In my, All Things Heather, ask ridiculous questions series, you get insight into my life and thoughts and I’m sure you walk away shaking your head, wishing you never wasted your time tuning in to The Chronicles.
Like today. Today we’re going to answer a very important question about what type of mermaid/merman would you like to do The Good Sex with. Here’s the question I was asked last week:
If you were about to have sex with a mermaid, would you prefer human head, tits and a big fishy tail, or human legs and lady garden, with a big fishy head and gills? (you can make this a manmaid if you like).
Well, there are a few things to consider here. Let’s go over my initial thoughts, in order.

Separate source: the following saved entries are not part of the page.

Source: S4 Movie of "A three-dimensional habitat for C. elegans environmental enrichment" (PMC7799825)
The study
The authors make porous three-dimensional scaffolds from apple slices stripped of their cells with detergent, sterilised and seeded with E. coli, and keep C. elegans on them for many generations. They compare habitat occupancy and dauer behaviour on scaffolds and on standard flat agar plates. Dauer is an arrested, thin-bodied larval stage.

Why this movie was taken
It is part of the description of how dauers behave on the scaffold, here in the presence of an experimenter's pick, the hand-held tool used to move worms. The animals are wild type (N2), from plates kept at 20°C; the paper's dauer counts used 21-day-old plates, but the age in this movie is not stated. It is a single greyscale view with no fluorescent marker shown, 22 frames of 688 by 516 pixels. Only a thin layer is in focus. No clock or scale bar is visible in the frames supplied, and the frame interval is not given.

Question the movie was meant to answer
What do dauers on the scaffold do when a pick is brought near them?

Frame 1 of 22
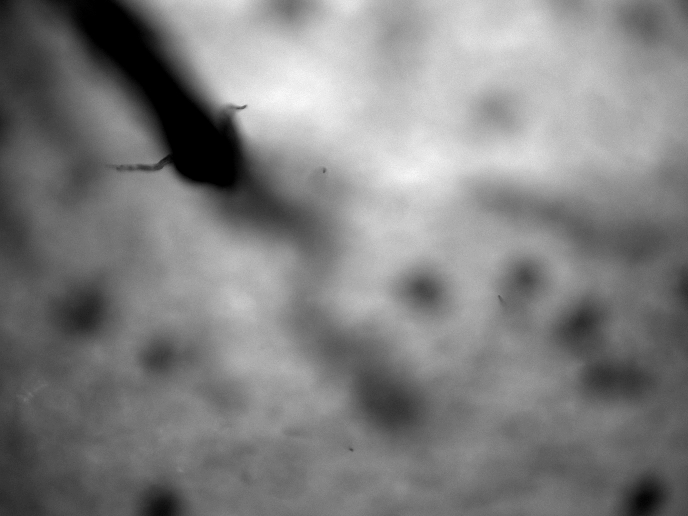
The system is a population of dauer larvae on a decellularised apple scaffold, meeting an object that could carry them away. In other work, crowding pheromone, scarce food and warmth lower insulin and TGF-beta signalling, and larvae enter this non-feeding state, with a sealed mouth, a tough cuticle and a radially shrunken body. Dauers are also known to nictate, alone or in groups (PMC8607169): they climb a projection, stand on their tail and wave, a behaviour that needs the cholinergic IL2 sensory neurons of the head and helps them board passing animals. A porous scaffold provides raised surfaces for this. The pick tests whether dauers ignore touch, flee it or grip the tool as they might a carrier.

The pick already lies across a scaffold peak, and a dauer standing on that peak is probably touching it or nearly so. A short, curved filament projects past the metal from a blunt spur and is most likely this larva's free end, because a companion recording of the same field without the pick shows a slender, upright dauer on the same peak. Here the end is bent over, away from the tool. The kinked strand on the tool's other side is as thin as a worm but is most likely scaffold, since it has the same kinks in that recording and runs into the peak. A small dark point beside the peak may be another raised larva seen end-on. Head and tail cannot be told apart, and one frame cannot show waving.

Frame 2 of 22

1. I like the phrase lady garden. I’m using it from here on out. Examples, “Can’t go out tonight. Weeding my lady garden.” Or, “Welcome to my lady garden, enjoy the fruit.” Or, “Calm your lady garden down and have a drink,” which just means stop acting like a vagina.
2. If I choose the human legs/fish head option, does that mean I get only a limited amount of time on land for the Sexy Time because of the gills or if I don’t want to have a time limit, I just need to be near water somewhere so if said fish head gets close to death, we can just dunk his or her head and reset the length of Sexy Time? I think historically, I’ve never been great in the water, or maybe just hot tubs, so fish gills seems problematic to me.

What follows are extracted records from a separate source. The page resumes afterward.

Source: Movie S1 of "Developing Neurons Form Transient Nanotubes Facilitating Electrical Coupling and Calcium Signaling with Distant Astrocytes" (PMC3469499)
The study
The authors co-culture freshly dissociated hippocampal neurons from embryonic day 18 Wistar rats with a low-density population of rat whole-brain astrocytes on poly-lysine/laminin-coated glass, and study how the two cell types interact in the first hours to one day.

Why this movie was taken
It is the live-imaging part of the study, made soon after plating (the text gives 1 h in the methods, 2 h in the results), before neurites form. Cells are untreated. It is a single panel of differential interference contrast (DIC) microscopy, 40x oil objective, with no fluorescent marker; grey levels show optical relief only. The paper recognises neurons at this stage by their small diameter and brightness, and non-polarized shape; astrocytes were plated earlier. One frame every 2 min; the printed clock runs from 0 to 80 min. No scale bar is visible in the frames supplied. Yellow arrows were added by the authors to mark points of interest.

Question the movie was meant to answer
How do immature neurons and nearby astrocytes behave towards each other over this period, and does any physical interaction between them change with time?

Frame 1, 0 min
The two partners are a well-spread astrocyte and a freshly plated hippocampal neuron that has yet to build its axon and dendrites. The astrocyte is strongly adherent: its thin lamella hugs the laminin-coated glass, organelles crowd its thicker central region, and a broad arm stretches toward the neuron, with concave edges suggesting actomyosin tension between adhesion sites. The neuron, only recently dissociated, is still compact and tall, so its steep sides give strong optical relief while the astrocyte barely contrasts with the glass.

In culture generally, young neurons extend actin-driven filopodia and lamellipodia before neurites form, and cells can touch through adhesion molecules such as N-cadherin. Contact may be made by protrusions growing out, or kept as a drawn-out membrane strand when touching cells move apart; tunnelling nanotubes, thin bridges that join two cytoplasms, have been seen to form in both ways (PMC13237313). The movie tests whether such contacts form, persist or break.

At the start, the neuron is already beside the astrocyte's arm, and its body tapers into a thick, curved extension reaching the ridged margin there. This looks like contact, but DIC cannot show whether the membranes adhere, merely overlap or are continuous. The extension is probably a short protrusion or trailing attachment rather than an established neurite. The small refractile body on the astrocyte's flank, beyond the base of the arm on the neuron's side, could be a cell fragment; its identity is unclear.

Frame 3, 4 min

3. What do mermen look like? Or are they menmaids? And do they always have long hair?
4. I don’t really like the smell of fish whether it’s coming out of a fish head or a mermaid lady garden tail so I’m on the fence about this whole thing.

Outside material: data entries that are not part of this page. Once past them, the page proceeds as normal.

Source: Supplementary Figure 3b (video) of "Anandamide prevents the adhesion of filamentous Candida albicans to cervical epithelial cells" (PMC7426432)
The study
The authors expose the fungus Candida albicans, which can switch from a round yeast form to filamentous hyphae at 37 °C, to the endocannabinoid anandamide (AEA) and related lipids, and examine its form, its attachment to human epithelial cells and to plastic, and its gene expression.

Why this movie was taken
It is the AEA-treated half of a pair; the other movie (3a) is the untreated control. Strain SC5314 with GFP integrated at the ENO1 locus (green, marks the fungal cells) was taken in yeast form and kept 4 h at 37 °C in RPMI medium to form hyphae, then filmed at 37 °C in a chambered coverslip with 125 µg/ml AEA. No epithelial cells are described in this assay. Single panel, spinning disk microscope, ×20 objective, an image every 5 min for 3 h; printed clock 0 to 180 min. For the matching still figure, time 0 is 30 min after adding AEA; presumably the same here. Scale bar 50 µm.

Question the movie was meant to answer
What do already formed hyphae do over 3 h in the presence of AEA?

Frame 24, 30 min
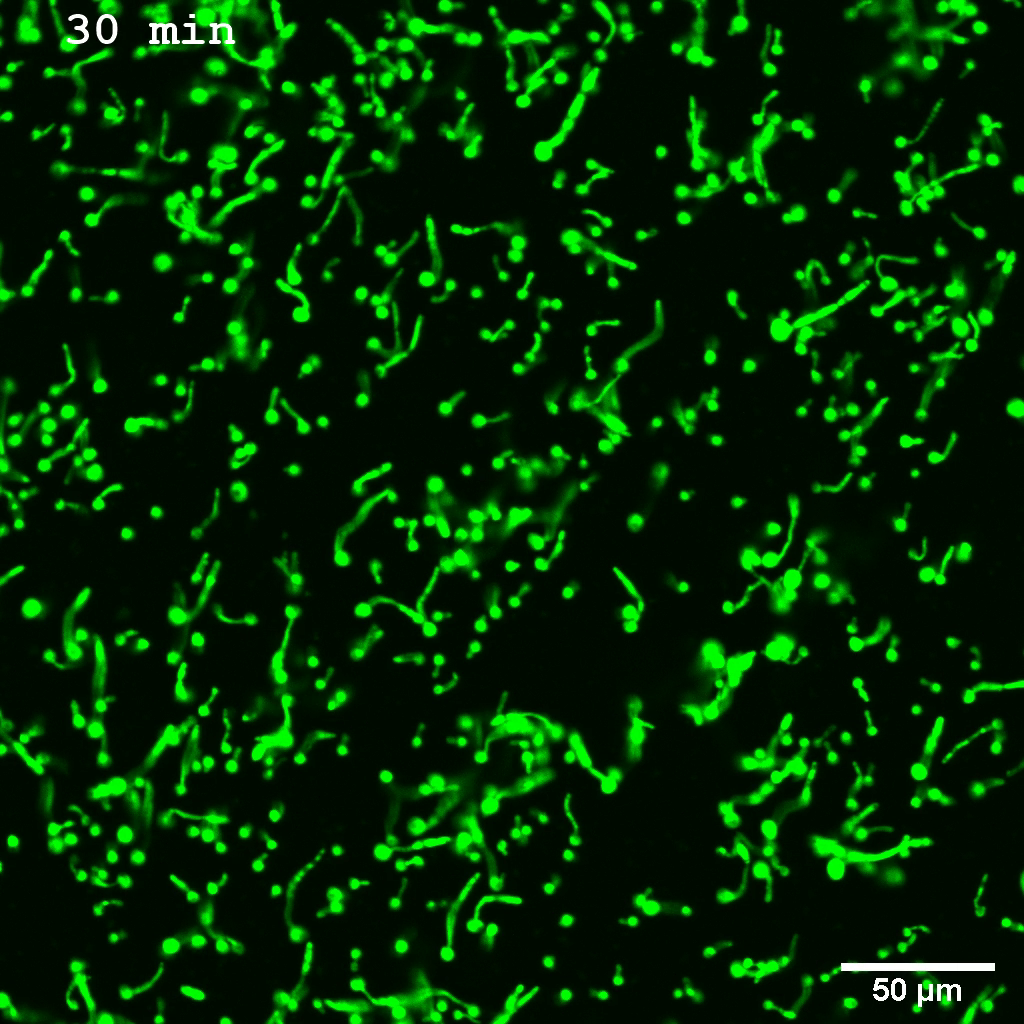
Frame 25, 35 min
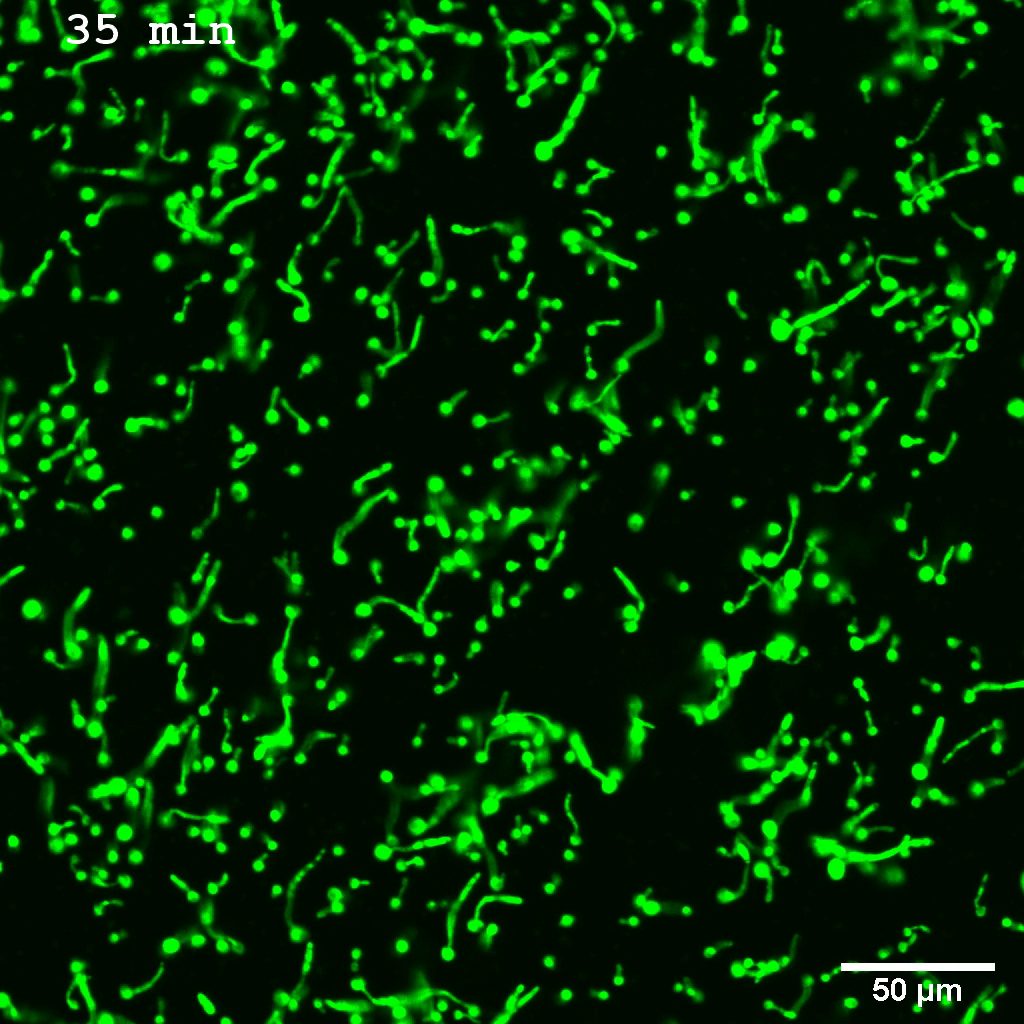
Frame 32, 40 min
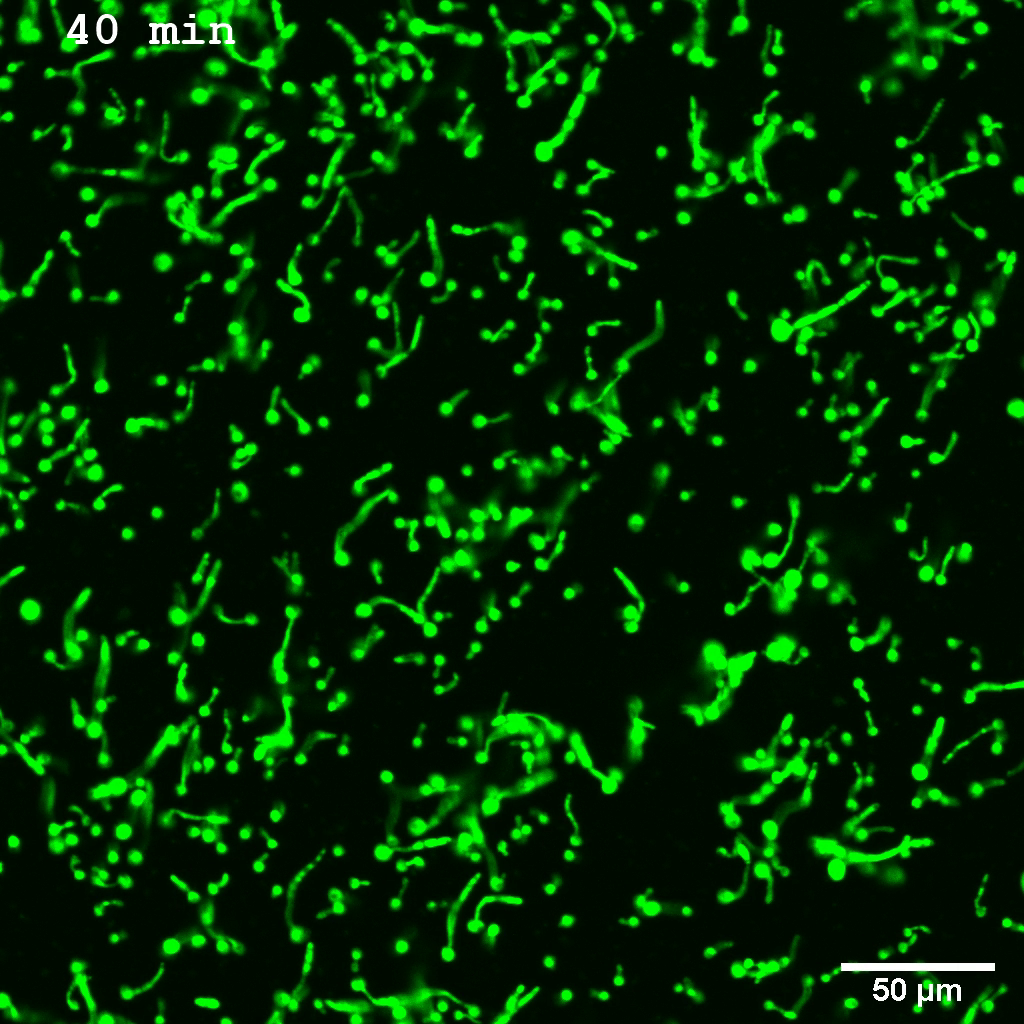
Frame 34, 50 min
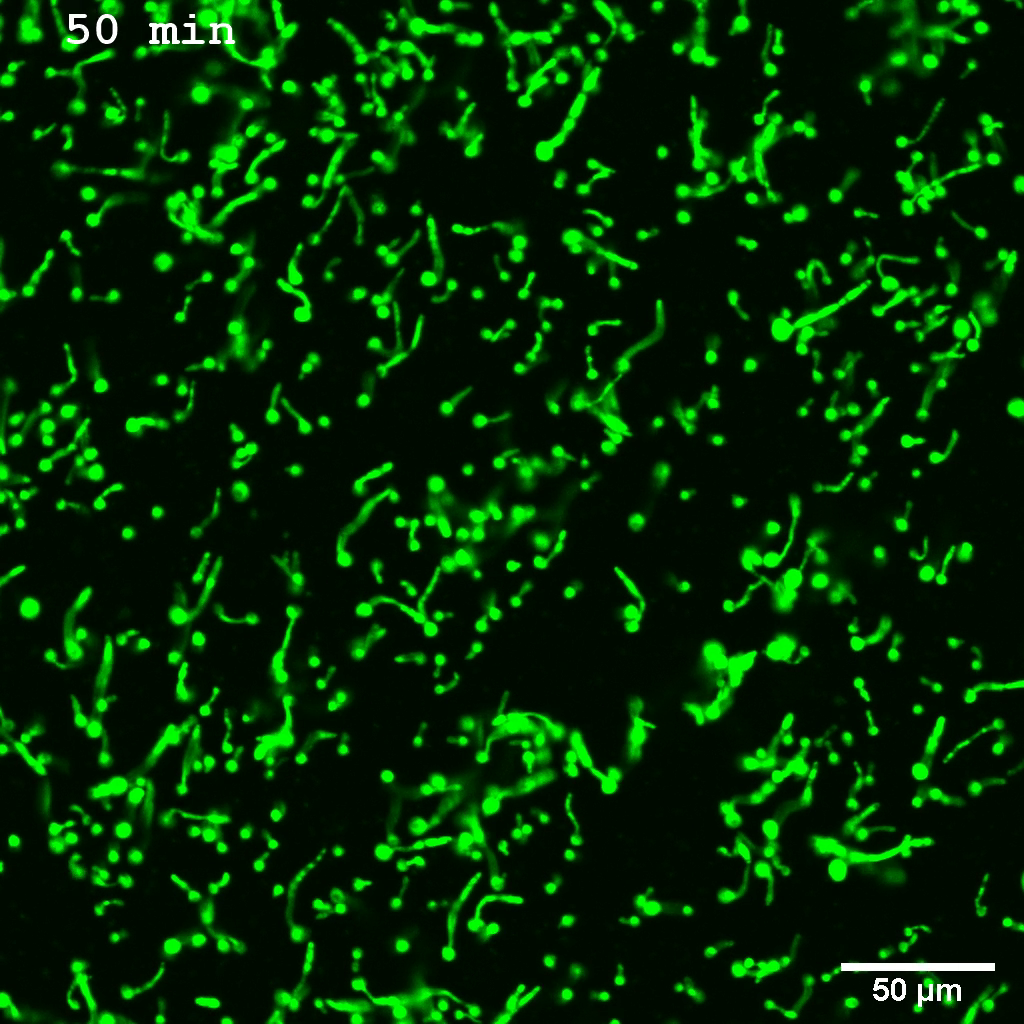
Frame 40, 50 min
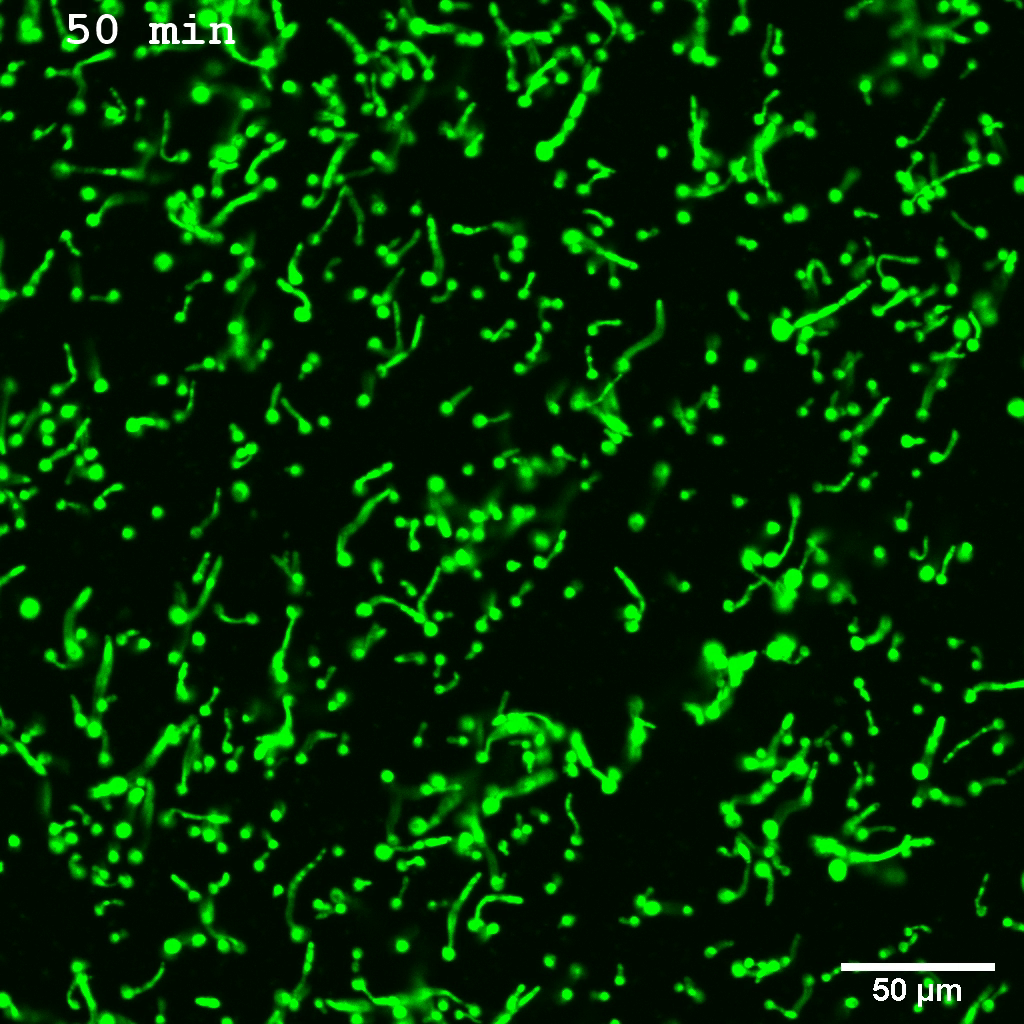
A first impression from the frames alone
Tip growth pauses, restarts nearly together in scattered cells, then fades. No followed tip clearly advances for about the first 30 min. A subset then extends from about 35-60 min at about 0.07-0.1 µm/min, slows after about 110 min, and is near zero at the end. Separated cells share this timing, which suggests a common cause rather than chance. A drug that simply slowed growth would not be expected to give a late start. Possible causes are adaptation to AEA, falling free AEA through uptake, hydrolysis or binding to plastic, or recovery from mounting and warming. The fading could come from nutrients, light or vacuolation. In the companion control, some tips advance from the first minutes, which makes a purely instrumental start less likely but does not exclude it.

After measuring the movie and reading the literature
Drug-stalled Candida hyphae start growing late, then slow
In the only film of Candida hyphae kept in anandamide, no measured tip grew between 10 and 20 minutes (0 of 105), yet by 90-100 minutes 30 of 178 were growing, at about half the untreated speed, before most slowed again; in the single untreated film 34 of 117 tips already grew in the first ten minutes.

Limits first: there is one treated and one control field, no vehicle film, no washout, and filming starts after anandamide (AEA) was added. Cause, mechanism and growth before the arrest are therefore inferred.

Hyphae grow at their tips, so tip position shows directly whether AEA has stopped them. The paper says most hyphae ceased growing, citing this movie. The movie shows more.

5. I’m afraid of snakes and that mer-tail looks suspect. Also, I don’t like touching fish, which I suppose is a more relevant complaint since snakes have nothing to do with this post.
6. Have you ever seen a mermaid with a butch haircut? Neither have I. Therefore, no mermaids are probably lesbians (c’mon, don’t start with this, lesbians have long hair too, stuff) and therefore I shouldn’t be considering sex with anything but a merman.
7. I’m not sure how the mer-tail works really. I prefer someone who has a solid grasp of using their legs, though a strong swimmer should mean great stamina and broad shoulders. Scratch that, though. I like legs. I’ve never been a huge fan of tails on anything. Except the Halloween my sister went as a cat, which is a whole other story.
8. Why are there so many shows about vampires and werewolves and none about life under the sea? Is it not as sexy, or is it the chance the entire crew would die drowning while filming? This is something I will probably research.
9. If you do choose the tail option, where are the goodies, exactly? Is the tail like a curtain and it can be pulled back somewhere? How do you get in there? I don’t need extra work, thanks.
10. Can’t I just be the mermaid? That seems like a reasonable end to this thought process.
After all that random evaluating, I’ve decided that I don’t think I want to sleep with a mer-anything, but it’s really comforting to know that I have a strong opinion on the subject.